** Opening Source material block **

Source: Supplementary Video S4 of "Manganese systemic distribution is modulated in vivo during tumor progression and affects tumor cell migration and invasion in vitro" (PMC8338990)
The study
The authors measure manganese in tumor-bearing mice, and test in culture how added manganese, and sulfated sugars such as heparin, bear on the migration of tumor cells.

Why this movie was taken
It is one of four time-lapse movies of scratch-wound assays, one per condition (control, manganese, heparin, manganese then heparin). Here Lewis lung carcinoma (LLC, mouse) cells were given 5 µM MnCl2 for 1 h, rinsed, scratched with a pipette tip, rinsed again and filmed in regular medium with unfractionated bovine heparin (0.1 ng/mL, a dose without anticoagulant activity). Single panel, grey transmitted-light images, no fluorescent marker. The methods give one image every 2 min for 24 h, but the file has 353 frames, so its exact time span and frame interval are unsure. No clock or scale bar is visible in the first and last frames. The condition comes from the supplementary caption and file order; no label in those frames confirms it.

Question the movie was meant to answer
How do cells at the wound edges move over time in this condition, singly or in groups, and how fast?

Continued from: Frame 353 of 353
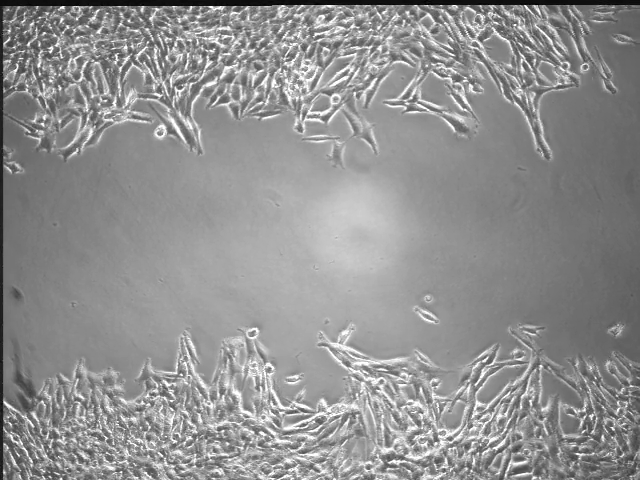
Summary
Scratching gives Lewis lung carcinoma cells free space, which they enter by protruding, gripping the dish and contracting, while contacts and tension decide whether neighbours follow or separate. Timing is in frames: 353 would span about 12 h at 2 min per frame, or 24 h at 4 min. The interval is probably uneven: until about frame 116, stretches in which both sheets change about twice as much per frame alternate with slower ones.

Around frames 1–55 the cells recovered: rounded, crowded edge cells became distinct, a few broke loose, and the gap narrowed by under a tenth. Over frames 55–115 several loose cells spread, polarized and crawled, some rejoined neighbours, and one lower-edge cell divided (105–107). From 115 to 226 compact edge cells gave way to spindles drawn out into the gap and linked fingers formed. From 226 to 353 fingers and bridges kept growing, snapping and rebuilding. More likely divisions followed near the notch (203–206), at a failed bridge (290–292) and in a recess (about 316–321).

Each sheet advanced by roughly seven rounded-cell widths, leaving about 55% of the gap width open. Actin, integrin and myosin roles are inferred, since none was labelled.

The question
The movie answers this partly. Mode is fairly clear: edge cells advance mostly as connected groups, first as lobes (frame 115), then as multicellular fingers (226, 353). Single cells leave often, but many stall, round up or rejoin (55–115, 143–187, 226–257), although a few remain alone at the end.

Speed is only relative. The gap closes by about 0.1% of its starting width per frame throughout, so if early frames span more time, advance was slower during recovery. The lower spike's released cell moved more than its own length between frames 69 and 89, then about two cell widths by 115, mostly along the margin. Without a scale or certain interval, no rate in micrometres per hour is justified. Division also adds to gap filling.

The companion films do not settle the manganese or heparin effects. Each has 1438 frames, so the ranking depends on an unknown time base. Frame for frame this wound closes fastest, but if all films span the same time it ends open like the control, whereas the manganese-only wound nearly closes. There is one film per condition.

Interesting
First, edge cells shift from compact to spindle-shaped and align toward the gap (115 to 226 to 353). Control cells also become spindle-shaped, so the change does not require manganese or heparin; recovery from scraping, lower crowding or a more mesenchymal state could explain it. Staining E-cadherin, vimentin and focal adhesions over time, with an unwounded sparse culture as control, would help separate these.

Second, isolation rarely brings a sustained run across the wound, for single cells or for a detached pair (143–187), whereas cells in contact with the sheet extend fingers. Contact may stabilize polarity, or anchored pioneers may simply guide followers. I am moderately confident of the pattern, from few cells. Tracking many cells before and after detachment, then blocking cadherins or ablating finger tips, would test it.

Third, a taut bridge failed within one frame (278–279), its spanning cell became a ball, and about eleven frames later that ball split in two. Cells entering mitosis are known to dismantle focal adhesions [PMC9106588], so mitotic entry may help break strands. Division is likely, causation weak. A histone reporter with a myosin inhibitor would test the order of events, and blocking mitotic entry would show whether bridges then last longer.

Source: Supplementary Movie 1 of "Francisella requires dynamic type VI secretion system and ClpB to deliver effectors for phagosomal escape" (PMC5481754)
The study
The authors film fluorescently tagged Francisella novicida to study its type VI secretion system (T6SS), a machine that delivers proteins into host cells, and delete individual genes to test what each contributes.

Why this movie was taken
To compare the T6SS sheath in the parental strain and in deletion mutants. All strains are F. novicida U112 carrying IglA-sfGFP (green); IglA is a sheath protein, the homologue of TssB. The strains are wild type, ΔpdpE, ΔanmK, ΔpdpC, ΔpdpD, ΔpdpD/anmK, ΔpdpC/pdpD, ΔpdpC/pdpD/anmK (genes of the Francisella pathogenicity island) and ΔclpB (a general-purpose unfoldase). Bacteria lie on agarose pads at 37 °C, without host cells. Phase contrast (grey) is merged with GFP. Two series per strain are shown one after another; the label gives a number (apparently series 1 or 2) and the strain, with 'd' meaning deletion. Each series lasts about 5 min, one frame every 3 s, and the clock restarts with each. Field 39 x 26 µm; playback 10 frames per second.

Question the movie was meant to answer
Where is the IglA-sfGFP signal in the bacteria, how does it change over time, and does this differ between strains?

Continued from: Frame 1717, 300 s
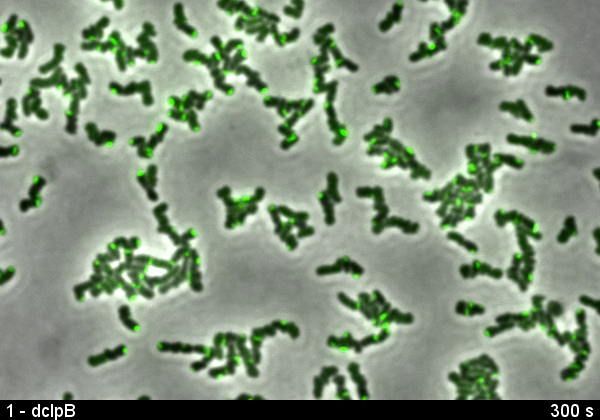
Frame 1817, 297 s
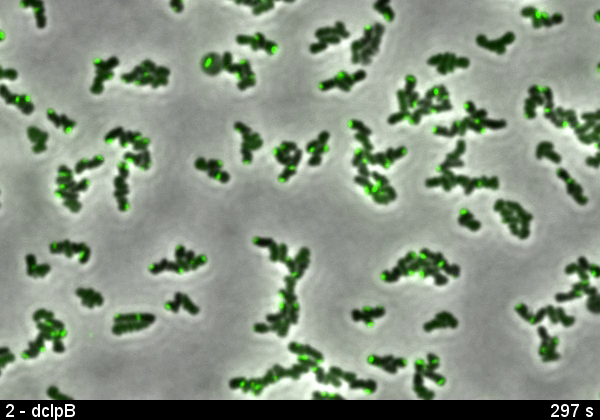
Without ClpB, this second field of bacteria again adds new IglA structures but clears none, so the block in disassembly is reproducible. The polar focus in the small cluster at the right of centre, the foci in the arched colony below it and those in the short chains all stay in place from 45 to 297 s. Nearly all foci present at the start remain, so the subunits appear to stay trapped.

At least eight foci form during the series. In a small cluster at the left, a focus appears by 93 s and grows across the cell as a streak about 0.6 µm long by 165 s. It is shorter and brighter at 177 s, as expected of contraction, and the spot is then unchanged to 297 s. Elsewhere a streak grows beside an older focus from 201 s and has shortened by 273 s. Other elongated structures, a bright streak in the looped colony and one inside a swollen, round, probably damaged cell, persist and could be unfired sheaths, bundled spent ones or aggregates.

Together, the films suggest that ClpB takes over ClpV's recycling role but is dispensable for assembly and contraction, while PdpE, AnmK, PdpC and PdpD are dispensable for the whole cycle, as cargo or accessories could be. Cells without ClpB can probably keep firing only while unassembled subunits last or are newly made. ClpB's reported presence on contracted sheaths (PMC7182274) favours direct action, which is untested here.

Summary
Francisella cells draw soluble IglA into a T6SS sheath, apparently contract it, then dismantle it for reuse. In wild type, most cells are diffuse at 0 s and a minority carry foci or short streaks. One wild-type cell shows the whole cycle: a focus by 24 s, a streak about 0.6 µm long at 120 s, a shorter, brighter spot at 132 s, then fading until about 220 s. The sparse ΔanmK field shows the exchange with the cytoplasm best: in one lone rod a structure grows until 96 s, is compact at 108 s and gone by about 165 s as the cytoplasm refills, with total signal nearly constant. ΔpdpE, ΔpdpC, ΔpdpD and the double and triple mutants run the same cycle, with no visible coordination between neighbours. ΔclpB differs: about half the cells hold foci from 0 s, and in both fields these persist to the end (300 and 297 s). New sheaths still grow and shorten there (for example by 192 s, and by 177 s in the second field), but none is cleared. ClpB is therefore probably needed for the recycling that ClpV does in other bacteria, not for building or firing. The stroke itself, expected to take milliseconds, is inferred from streaks that become spots in under 12 s.

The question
The movie answers this clearly for location and for ΔclpB, and partly for subtler differences. IglA-sfGFP is diffuse in most cells and concentrated in streaks or foci, often at poles or cell edges, in a minority (wild type 0 s, ΔanmK 12 s); other work calls assembly exclusively polar (PMC5924787). Structures appear and compact over minutes in every strain, including the triple mutant (first field, 78–126 s). They fade in every strain except ΔclpB, where about 99% of initial foci keep more than half their brightness, against 0–60% elsewhere. PdpE, AnmK, PdpC and PdpD look dispensable for cycling. Assembly rates cannot be compared closely because cell density, bleaching and image brightness differ, and effector delivery is invisible here.

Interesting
1. Cytoplasm darkens as a sheath grows and refills as it goes, while the cell's total signal stays nearly constant (ΔanmK curved rod, about a third lost by 144 s and mostly regained by 216 s). One sheath may consume much of the IglA pool, limiting cells to one or two at a time. Fairly confident; test by measuring soluble and assembled fluorescence per cell while varying IglA and IglB levels.

2. Removal of compact spots takes from about a minute to more than four minutes, even within a strain, whereas growth takes about a minute. ClpB may be scarce or occupied with other substrates, so recycling could set the firing rate. Moderately confident, because some lasting foci may be stalled sheaths; test by imaging tagged ClpB with IglA and titrating ClpB.

3. ΔclpB cells go on assembling and contracting sheaths although spent ones are never cleared. Spent sheaths therefore do not shut the machine down at once; the unassembled IglA left in a cell may decide how many more times it can fire. Moderately confident, because in the companion film ΔclpB cells that also lack PdpB keep about a quarter as many foci, so some are probably aggregates; test by following single ΔclpB cells for longer and comparing firings with remaining soluble IglA.

** Closing Source material block **

Your instructions = Write out the listing's lines exactly, from its first line through the line that contains "Continued from: Frame 353 of 353", and stop there.

Your response =
Source: Supplementary Video S4 of "Manganese systemic distribution is modulated in vivo during tumor progression and affects tumor cell migration and invasion in vitro" (PMC8338990)
The study
The authors measure manganese in tumor-bearing mice, and test in culture how added manganese, and sulfated sugars such as heparin, bear on the migration of tumor cells.

Why this movie was taken
It is one of four time-lapse movies of scratch-wound assays, one per condition (control, manganese, heparin, manganese then heparin). Here Lewis lung carcinoma (LLC, mouse) cells were given 5 µM MnCl2 for 1 h, rinsed, scratched with a pipette tip, rinsed again and filmed in regular medium with unfractionated bovine heparin (0.1 ng/mL, a dose without anticoagulant activity). Single panel, grey transmitted-light images, no fluorescent marker. The methods give one image every 2 min for 24 h, but the file has 353 frames, so its exact time span and frame interval are unsure. No clock or scale bar is visible in the first and last frames. The condition comes from the supplementary caption and file order; no label in those frames confirms it.

Question the movie was meant to answer
How do cells at the wound edges move over time in this condition, singly or in groups, and how fast?

Continued from: Frame 353 of 353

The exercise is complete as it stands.